Direct Synthesis of Hierarchical ZSM-5 Zeolite and Its Performance in Catalyzing Methanol to Gasoline Conversion

Abstract

A simple method was developed and tested to synthesize hierarchical ZSM-5 zeolites using tetrapropylammonium hydroxide as a sole structure directing agent to generate intercrystalline mesopores. XRD analysis confirmed the formation of ZSM-5 zeolites. SEM and TEM imaging analyses revealed the presence of hierarchical structure, formed by self-assembly of highly crystalline, nanosized primary particles. Solid-state MAS NMR analysis showed the vast majority of Al atoms were tetrahedrally incorporated with Si atoms in the zeolite framework. N2 physisorption studies indicated that the mesopores of an average pore size of 30 nm were created in the hierarchical ZSM-5 zeolites with an abundance of micropores.

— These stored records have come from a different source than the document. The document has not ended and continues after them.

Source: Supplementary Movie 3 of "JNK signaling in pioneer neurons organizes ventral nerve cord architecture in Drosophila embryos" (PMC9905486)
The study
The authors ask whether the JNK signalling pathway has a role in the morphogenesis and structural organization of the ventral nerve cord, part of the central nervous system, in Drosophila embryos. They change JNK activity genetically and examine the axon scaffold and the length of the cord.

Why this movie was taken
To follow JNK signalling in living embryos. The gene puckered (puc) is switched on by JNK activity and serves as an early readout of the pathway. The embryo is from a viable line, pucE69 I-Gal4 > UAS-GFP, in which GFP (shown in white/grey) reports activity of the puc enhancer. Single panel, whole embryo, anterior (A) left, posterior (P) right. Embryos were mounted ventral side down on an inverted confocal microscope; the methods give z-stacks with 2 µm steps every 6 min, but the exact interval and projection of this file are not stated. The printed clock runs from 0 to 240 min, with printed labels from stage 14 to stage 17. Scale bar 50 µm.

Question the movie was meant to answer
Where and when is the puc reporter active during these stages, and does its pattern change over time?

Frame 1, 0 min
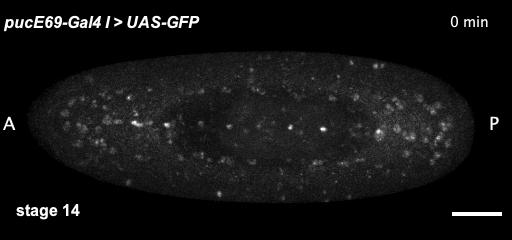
The system is the ventral nerve cord late in embryogenesis, when neurons and glia on either side of the midline have largely laid out a segmentally repeated ladder of axons. From other work, the cord then condenses, shortening toward the head by stage 17, and this depends on glia, hemocytes (embryonic macrophages) and extracellular matrix. In the JNK pathway, the kinase Basket activates AP-1, which switches on puc; Puc is a phosphatase that dampens Basket, so the readout is also a feedback brake. Gal4-driven GFP must be made and mature, and it persists, so it reports recent puc enhancer activity with a lag.

At stage 14, the enhancer is already active, but in few cells. Along the midline, bright and faint spots recur about every 30 µm, as expected if one cell or small group per segment is labelled. Their unequal brightness suggests that segments differ in onset or strength. These are probably midline neurons or glia, though GFP alone cannot identify them. Dimmer round cells cluster toward the head and tail and line both flanks of the cord. That arrangement resembles dispersing hemocytes, but peripheral or lateral neural cells remain possible. The movie will test whether this sparse pattern spreads, strengthens or shifts as the cord matures.

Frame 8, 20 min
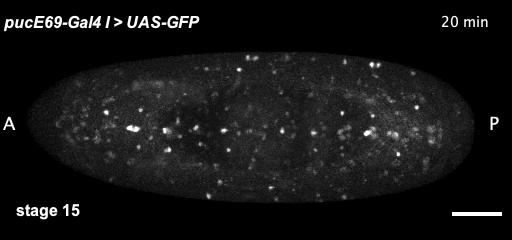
The cord has begun to condense, and more cells within it now report puc enhancer activity. The labelled midline cells keep their order but slide headward, by roughly 10 µm near the tail and only a few µm at the anterior end, so the labelled chain shortens by about 4%. The body wall is no fixed reference: its cells beside the anterior cord slide headward by about 10-14 µm, more than the cord cells next to them, while a bright posterior doublet moves only 3-4 µm.

From about 10 min, small compact cells brighten in place on both sides of the midline, some in roughly mirrored positions, and the posterior ones drift headward with the cord. They are probably lateral neurons switching the enhancer on in a segmental programme, though GFP maturation means activation came earlier. Several midline cells brighten too. From about 15-20 min, faint paired glows, probably salivary glands, appear beside the anterior cord.

The dim round cells change position between frames, and their flanking rows break up by 20 min. This favours migrating hemocytes over fixed neural cells, although depth changes could contribute. In other embryos, hemocyte dispersal coincides with the start of condensation and supplies its collagen IV (PMC10390342). Whether JNK drives condensation cannot be judged from this coincidence.

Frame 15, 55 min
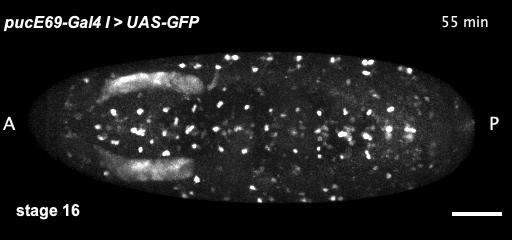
The nerve cord is condensing faster, while puc enhancer activity builds into a clear segmental pattern. The chain of midline cells shortens by about another 12%: posterior cells move roughly 24 µm headward, mostly after 30 min, while the most anterior bright cells shift about 5 µm tailward. Body-wall cells beside the anterior cord slide headward by 20-25 µm over the same period, against the local cord movement, so shortening within the chain is the sound measure of condensation.

Compact cells on either side of the midline brighten in place and fill out two roughly mirrored rows; visible labelled spots in the mid-cord segments more than double. These are probably the same neuron types in successive segments, accumulating GFP at different times. Midline VUM neurons and the aCC, pCC, RP2 and U neurons are known puc-expressing cells (PMC10713690), though this movie cannot tell which are labelled here. Repeated peripheral clusters in the body wall brighten too, perhaps sensory neurons or their support cells.

The paired organs beside the anterior cord are salivary glands by shape and position. Their signal climbs steadily, but many Gal4 insertions show vector-driven gland expression, so this need not mean JNK activity. Dim round cells are now sparser anteriorly, through movement out of depth or GFP loss.

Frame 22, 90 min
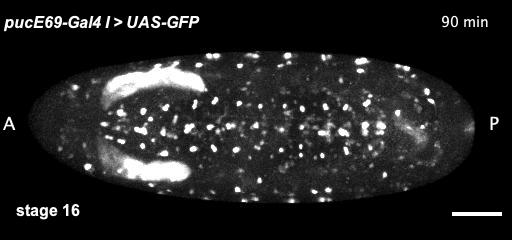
The nerve cord keeps condensing at a steady pace, and more of its cells become visibly labelled. The midline chain shortens by another 11-12%: its tail end travels about 28 µm headward, while its anterior end moves about 6 µm tailward. Spacing between successive midline cells falls in anterior, middle and posterior segments alike, by roughly a tenth on average, yet the anterior rows stay about as far apart. Shortening is therefore distributed along the cord, not confined to its tail.

The cells labelled earlier keep their order and stay bright, consistent with stable puc-enhancer-positive identities, though GFP persistence could hide a decline in activity. Smaller, dimmer cells join them between and beside the rows, raising the number of distinct spots in the mid-cord segments by about a third. From about 75 min, a fine curved process runs from near the midline out to the side of the cord, probably an axon filling with GFP. Body-wall clusters on both flanks also slide headward, most strongly near the glands, perhaps through head involution.

Salivary gland GFP climbs until it saturates, except at the front of one gland. From about 75 min, a diffuse elongated structure appears behind the retreating cord tip, possibly hindgut, either newly expressing GFP or uncovered by the cord's retraction.

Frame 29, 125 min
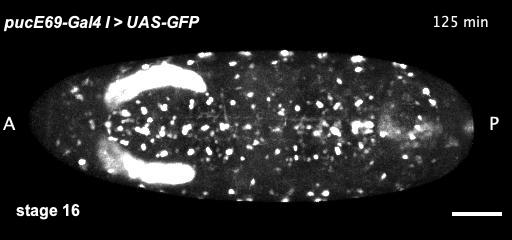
Cord condensation is slowing while the labelled cells keep their order within it. The midline chain shortens by only about 5%, roughly half the previous rate: its tail end travels about 13 µm headward, mostly before 115 min, and its front end shifts a few µm tailward. The last midline cells crowd into a compact block, as segments at the cord tip pack together.

The puc enhancer pattern is maintained in the lateral and midline cells, though persistent GFP could hide declining transcription, and further small labelled cells appear among them. From about 105-110 min, fine longitudinal processes join the transverse one in the cord, probably axons filling with GFP. This makes it likelier that at least some labelled cells are neurons. A thin strand also links small spots across the cord's anterior end; it could be an axon or an elongated cell.

Body-wall clusters keep sliding headward, more strongly anteriorly. At 125 min the whole cord lies about 4 µm to one side of its position five minutes earlier while the body outline stays put, perhaps a slight roll or the first muscle activity. The diffuse structure behind the tip changes from an oblique band to a broader patch, perhaps hindgut moving or shifting in depth.

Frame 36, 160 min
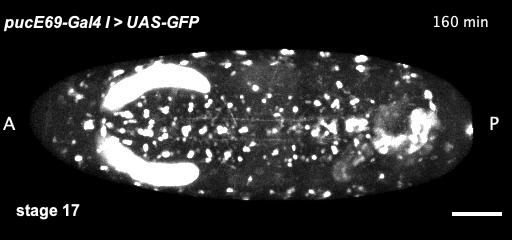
Nerve cord condensation has entered a slow phase, while the strongest new puc enhancer signal arises in the posterior, probably in gut. The midline chain shortens by only about 3-4%: its compact tail block moves 5-6 µm headward, and the most anterior cells shift about 2-3 µm tailward. In other embryos a slow, symmetric phase of shortening likewise follows the fast tail-to-head one and lasts for hours (PMC10390342). Cells labelled earlier keep their order and brightness, so their identities look settled, although stable GFP could outlast enhancer activity; more small cells beside them become visible.

Two fine longitudinal tracts beside the midline become clearer, consistent with axons accumulating GFP within the scaffold. At 135 min the cord jerks sideways by about 4 µm, its cells streaked across the body axis, and returns over the next frames. This is probably an early muscle twitch.

Behind the cord tip, the diffuse structure resolves into a loop around a darker centre. From about 135 min, one side and the rear brighten steeply, largely in place. This favours new expression over uncovering, probably in hindgut or associated tissue. From about 145 min, an oblique tube-like structure also appears beside the cord's posterior end, perhaps another gut segment or a Malpighian tubule. Whether this gut signal reflects JNK activity remains untested. The remaining dim salivary gland region also fills with GFP.

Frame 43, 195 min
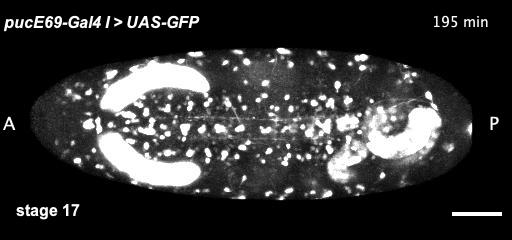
The strongest new reporter expression is now in the gut, while cord condensation continues slowly. Behind the cord tip, patchy labelled cells merge into a continuous, saturated crescent by about 185 min, probably as hindgut epithelium fills with GFP. The tube beside the cord's posterior end brightens in place throughout, somewhat faster after 175 min; discrete round cells also light up along the loop's dimmer limb. Gut regions therefore fill at different rates, although whether JNK or line-specific Gal4 expression is responsible remains unknown.

The compact midline tail block moves about 9 µm headward at a fairly even rate, while the most anterior midline cells shift 1-2 µm tailward. The chain therefore shortens by about 5%, from both ends but mostly from the tail.

The cord's labelled cells and longitudinal tracts persist. At 185 min the cord again swings about 5 µm sideways and comes back within 10 min, probably another twitch. A fine strand also emerges between posterior peripheral cells and the gut loop, perhaps an axon filling with GFP.

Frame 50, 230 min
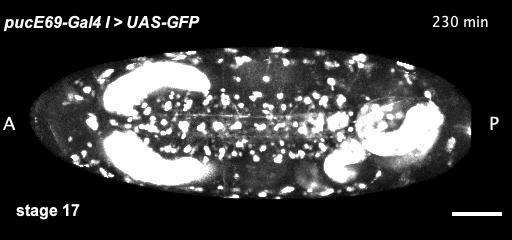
The cord is still condensing slowly and steadily. The midline tail block moves another 9 µm or so headward, while the most anterior midline cells shift 1-3 µm tailward, shortening the labelled chain by about 5%. The puc-enhancer-positive cells keep their order and the lateral rows persist, while more small cells become visible among and beside them, especially from about 215 min in the anterior cord. They are probably dim cells whose GFP has now built up, though tissue shifts may expose some. One longitudinal tract brightens into a nearly continuous line, consistent with axons still accumulating GFP.

The gut continues to change. The tube beside the cord tip saturates by about 220 min and curls more tightly, and the loop's front limb advances headward with the retreating cord, perhaps filling vacated space. A dim patch beside the tube also strengthens, possibly deeper gut.

The anterior tissue shifts abruptly: salivary glands and neighbouring cells jump briefly near 205 min and are displaced and smeared at 230 min. These are probably muscle twitches rather than morphogenesis; in other embryos, muscle activity begins with brief, isolated, one-sided twitches (PMC10713690).

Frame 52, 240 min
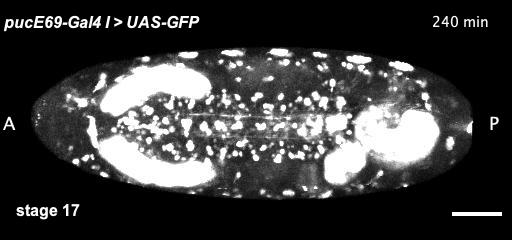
The late embryo is now moving, probably by muscle contraction, while the nerve cord stays nearly constant in length. The salivary glands shift in opposite directions: one extends tailward at 235 min as the other shortens, and both reverse by 240 min. Body-wall clusters come into view along one flank, then the other, as if the body rolls back and forth. These segmentally spaced clusters, perhaps sensory organs or oenocytes, are therefore probably exposed rather than newly expressing GFP. This reversibility strengthens the twitching interpretation.

The midline tail block moves no more than 1-2 µm, too little to tell from these movements. Cord cells keep their order, and both longitudinal tracts remain visible. The gut loop and neighbouring tube round up into fuller masses, probably through folding or gut contraction plus further GFP accumulation.

Across the movie, the labelled midline chain has shortened by nearly two-fifths. The early midline and lateral puc-reporter cells have persisted in order while many further cord cells were added around them; persistent GFP leaves late JNK activity uncertain.

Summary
JNK signalling switches on puc, whose phosphatase product restrains the pathway. GFP reports puc enhancer activity with a lag and persists after it. At 0 min (stage 14), a few midline cells, spaced roughly one per segment, are labelled, along with dim, moving round cells that are probably hemocytes. From about 10 to 55 min, compact cells brighten in two lateral rows in the nerve cord, and body-wall clusters light up. These cells then keep their order while the cord condenses, and further, smaller cells become visible among them until the end. The labelled midline chain shortens by nearly two-fifths: about two thirds of this comes before 100 min, mainly through headward movement of the tail end, and the rest slowly until about 230 min. A fine transverse process, probably an axon, is visible from about 75 min, and longitudinal tracts from 105-110 min. Salivary glands glow from 15-20 min and saturate mostly by about 90 min; gut tissue brightens strongly after 135 min. Abrupt sideways cord movements, probably muscle twitches, occur from about 125-135 min, and stronger movements from 205 min.

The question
The movie largely answers where and when GFP accumulates: sparse midline cells at 0 min; repeated midline and lateral cord cells plus body-wall clusters by 55 min; then continued addition of smaller cord cells and tracts. In the same mid-cord segments, distinct labelled spots rise from about 5 at 0 min to 27 at 55, 41 at 125 and about 60 at 230 min. The pattern therefore changes by addition and brightening throughout, fastest in the first hour, while condensation packs its cells closer. Some late additions may be earlier cells whose GFP only then became detectable. Outside the cord, salivary gland and later gut signals are added. When enhancer activity ends is not clear, because GFP is stable and bright tissues saturate. Cell identities, true JNK dependence and any role in condensation need markers and perturbation; VUM, aCC, pCC, RP2 and U neurons are known to express puc (PMC10713690).

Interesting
Gut regions fill unevenly: the loop behind the cord brightens from about 135 min, and the neighbouring tube appears from about 145 min but saturates much later. This could reflect regional JNK activation during gut maturation, or Gal4 expression peculiar to this line. The order is visible, its cause uncertain. Blocking JNK with dominant-negative Basket, and staining for puc transcript, would test it.

The fine processes emerge well after the cell bodies. A small set of labelled neurons may contribute axons to particular fascicles, with GFP filling them slowly. I am fairly confident they are axons; Fasciclin II and glial (Repo) co-staining, plus single-cell labelling, would test this.

About 70% of the shortening precedes the first abrupt movements, and spacing also falls within anterior segments, so condensation probably does not need muscle movement at first. In other embryos, the fast tail-to-head phase depends on collagen IV assembling around the cord and survives inhibition of glial or neuronal myosin (PMC10390342). JNK may still matter: excess activity in RP2, aCC, pCC or VUM neurons arrests condensation, whereas dominant-negative Basket there has no major effect on it (PMC10713690). I am moderately confident of the timing, because this is one embryo and a projected view. Tracking cells in 3D in paralysed embryos, and in embryos with altered JNK or collagen IV, would test it.

The performance of these zeolites in catalyzing methanol to gasoline conversion was evaluated using a fixed-bed reactor operating at 350 °C with ca. 16.5% methanol in nitrogen at a total pressure of 1.1 MPa and WHSV of 1.2 h–1. The hierarchical ZSM-5 zeolites exhibited almost 100% methanol conversion and 59% selectivity toward the gasoline range hydrocarbons. The coke formation on the used catalyst was studied using a N2 physisorption technique and a thermogravimetric analyzer. The hierarchical ZSM-5 zeolite showed less than 2% coke formation and deposition over 24 h on stream, much less compared to the conventional ZSM-5 zeolite with nearly 8% carbon deposition under the same reaction conditions.